Looking Ahead: Synaptic Repair And Beyond
Spinogenix's near-term roadmap centers on moving SPG-601 into chronic dosing studies in Fragile X, starting with the well-defined male subpopulation and then expanding to females and mosaic males. For SPG-302, long-term treatment data in ALS is expected soon, with decisions about prioritization across ALS, Alzheimer's, and schizophrenia to follow based on results.
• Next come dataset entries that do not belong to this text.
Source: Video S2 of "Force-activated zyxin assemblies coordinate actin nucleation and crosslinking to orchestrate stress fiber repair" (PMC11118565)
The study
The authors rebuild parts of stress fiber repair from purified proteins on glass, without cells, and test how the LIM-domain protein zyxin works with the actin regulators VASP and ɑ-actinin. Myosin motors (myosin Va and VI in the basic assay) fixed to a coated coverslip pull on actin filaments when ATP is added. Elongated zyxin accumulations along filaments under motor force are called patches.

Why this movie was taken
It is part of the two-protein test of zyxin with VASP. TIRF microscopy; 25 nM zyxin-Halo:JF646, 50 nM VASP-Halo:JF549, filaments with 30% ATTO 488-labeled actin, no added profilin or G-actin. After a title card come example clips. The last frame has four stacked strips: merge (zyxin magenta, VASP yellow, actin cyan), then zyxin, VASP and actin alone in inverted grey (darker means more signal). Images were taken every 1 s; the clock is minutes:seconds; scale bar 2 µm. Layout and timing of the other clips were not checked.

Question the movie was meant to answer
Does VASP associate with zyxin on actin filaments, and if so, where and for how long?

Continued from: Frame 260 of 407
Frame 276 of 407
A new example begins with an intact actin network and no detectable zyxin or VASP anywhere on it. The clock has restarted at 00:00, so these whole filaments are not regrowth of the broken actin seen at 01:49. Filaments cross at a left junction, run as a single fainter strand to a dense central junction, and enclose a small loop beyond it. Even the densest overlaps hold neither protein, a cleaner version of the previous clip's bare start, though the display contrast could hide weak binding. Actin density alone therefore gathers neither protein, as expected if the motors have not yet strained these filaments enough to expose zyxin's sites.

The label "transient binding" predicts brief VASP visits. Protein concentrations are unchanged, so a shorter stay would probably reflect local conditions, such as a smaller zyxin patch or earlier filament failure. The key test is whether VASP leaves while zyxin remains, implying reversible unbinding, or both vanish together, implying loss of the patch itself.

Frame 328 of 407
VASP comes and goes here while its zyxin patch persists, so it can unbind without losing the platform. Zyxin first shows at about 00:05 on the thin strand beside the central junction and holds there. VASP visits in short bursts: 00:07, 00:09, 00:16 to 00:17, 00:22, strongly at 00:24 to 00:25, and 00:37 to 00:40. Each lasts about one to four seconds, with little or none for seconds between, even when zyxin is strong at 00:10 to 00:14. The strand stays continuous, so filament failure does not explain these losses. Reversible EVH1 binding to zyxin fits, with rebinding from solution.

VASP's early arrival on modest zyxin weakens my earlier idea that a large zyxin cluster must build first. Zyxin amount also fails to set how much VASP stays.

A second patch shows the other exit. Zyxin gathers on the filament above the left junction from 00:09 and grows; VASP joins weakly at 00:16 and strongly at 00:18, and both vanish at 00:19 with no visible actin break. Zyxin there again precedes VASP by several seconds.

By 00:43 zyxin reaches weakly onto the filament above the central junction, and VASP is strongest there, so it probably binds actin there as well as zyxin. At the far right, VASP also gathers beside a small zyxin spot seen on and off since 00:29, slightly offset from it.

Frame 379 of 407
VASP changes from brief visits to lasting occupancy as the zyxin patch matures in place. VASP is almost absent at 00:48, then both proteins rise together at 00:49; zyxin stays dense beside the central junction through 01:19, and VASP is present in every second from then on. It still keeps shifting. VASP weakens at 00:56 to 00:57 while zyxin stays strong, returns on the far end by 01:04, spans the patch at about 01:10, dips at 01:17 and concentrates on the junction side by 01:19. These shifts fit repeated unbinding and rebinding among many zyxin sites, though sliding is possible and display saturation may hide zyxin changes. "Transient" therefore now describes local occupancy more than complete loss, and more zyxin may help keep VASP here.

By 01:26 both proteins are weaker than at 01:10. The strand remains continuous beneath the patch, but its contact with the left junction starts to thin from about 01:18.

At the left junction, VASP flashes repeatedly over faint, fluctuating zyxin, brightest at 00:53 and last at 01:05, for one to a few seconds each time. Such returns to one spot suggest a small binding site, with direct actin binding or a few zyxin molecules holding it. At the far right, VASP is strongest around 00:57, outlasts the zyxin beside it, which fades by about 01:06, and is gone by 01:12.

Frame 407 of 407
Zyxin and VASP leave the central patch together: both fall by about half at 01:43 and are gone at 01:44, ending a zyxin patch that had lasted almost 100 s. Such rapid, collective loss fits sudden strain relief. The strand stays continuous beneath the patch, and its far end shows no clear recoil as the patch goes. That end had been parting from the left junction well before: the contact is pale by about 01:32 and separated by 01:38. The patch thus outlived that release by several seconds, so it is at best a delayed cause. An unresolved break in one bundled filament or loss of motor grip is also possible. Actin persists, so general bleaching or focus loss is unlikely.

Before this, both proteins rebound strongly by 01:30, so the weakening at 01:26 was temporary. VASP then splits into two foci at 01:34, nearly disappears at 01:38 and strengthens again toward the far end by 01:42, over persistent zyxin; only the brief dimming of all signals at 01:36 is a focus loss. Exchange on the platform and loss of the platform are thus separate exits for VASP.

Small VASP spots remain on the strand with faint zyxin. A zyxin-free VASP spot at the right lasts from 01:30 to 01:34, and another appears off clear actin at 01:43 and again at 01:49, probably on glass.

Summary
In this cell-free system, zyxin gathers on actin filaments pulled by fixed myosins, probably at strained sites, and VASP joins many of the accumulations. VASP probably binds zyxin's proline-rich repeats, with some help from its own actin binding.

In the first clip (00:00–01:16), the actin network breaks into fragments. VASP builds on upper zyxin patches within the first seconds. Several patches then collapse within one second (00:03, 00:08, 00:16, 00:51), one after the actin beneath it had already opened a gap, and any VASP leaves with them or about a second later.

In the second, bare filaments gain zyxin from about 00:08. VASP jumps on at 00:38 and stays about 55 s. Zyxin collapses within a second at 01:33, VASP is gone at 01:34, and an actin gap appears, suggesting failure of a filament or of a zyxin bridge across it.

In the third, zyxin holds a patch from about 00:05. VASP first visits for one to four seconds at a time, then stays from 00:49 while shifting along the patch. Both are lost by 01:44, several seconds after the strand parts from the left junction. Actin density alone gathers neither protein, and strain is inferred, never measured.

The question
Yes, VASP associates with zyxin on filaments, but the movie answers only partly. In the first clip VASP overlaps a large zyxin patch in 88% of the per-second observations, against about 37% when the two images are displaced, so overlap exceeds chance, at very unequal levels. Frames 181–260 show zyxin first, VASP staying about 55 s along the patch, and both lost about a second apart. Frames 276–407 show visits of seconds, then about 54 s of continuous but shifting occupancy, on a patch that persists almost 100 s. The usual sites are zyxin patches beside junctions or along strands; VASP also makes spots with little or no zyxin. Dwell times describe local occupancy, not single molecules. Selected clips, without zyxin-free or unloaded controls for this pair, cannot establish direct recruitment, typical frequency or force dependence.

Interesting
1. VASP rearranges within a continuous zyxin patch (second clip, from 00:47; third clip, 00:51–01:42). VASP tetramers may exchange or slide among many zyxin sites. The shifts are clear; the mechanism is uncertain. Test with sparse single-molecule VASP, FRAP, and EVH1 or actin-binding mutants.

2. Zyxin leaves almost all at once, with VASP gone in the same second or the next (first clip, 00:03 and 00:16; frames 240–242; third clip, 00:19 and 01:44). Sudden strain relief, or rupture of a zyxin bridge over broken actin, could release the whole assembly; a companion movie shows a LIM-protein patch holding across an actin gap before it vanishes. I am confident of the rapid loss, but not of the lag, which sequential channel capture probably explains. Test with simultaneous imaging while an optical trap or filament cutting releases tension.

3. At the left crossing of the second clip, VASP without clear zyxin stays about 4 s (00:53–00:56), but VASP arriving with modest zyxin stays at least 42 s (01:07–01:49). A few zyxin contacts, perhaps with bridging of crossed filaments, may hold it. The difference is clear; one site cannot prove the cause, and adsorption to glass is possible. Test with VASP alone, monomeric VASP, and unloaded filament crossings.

Craig also pointed to the potential for rational combination therapy. In Fragile X, for example, Shionogi is currently running phase 3 studies of a phosphodiesterase type 4 inhibitor focused on cognitive enhancement. That molecule has a different EEG profile from SPG-601 — it doesn't show the same bold normalization of high-frequency activity. Craig sees potential synergy: two compounds with different brain response profiles that could be complementary. EEG could serve as the tool for evaluating those combinations with more sophistication than simply pairing two safe drugs and hoping for the best.
Beyond synaptic restoration, Craig expressed excitement about gene and cellular therapy — AAV-mediated CRISPR gene editing, cell-penetrating protein work, and the promise that spinal muscular atrophy's treatment with AAV-based gene therapy has opened for other rare genetic conditions. But he sees small molecules and gene therapies as complementary, not competitive. Gene therapy may eventually reach neonates, but there are far more adults living with Fragile X than children — and they need effective strategies to improve their quality of life now.
As Craig put it: he has a rolodex in his head of every patient he's ever seen. That's what drives the work. You understand the challenging outcomes, and you pound the door down every day.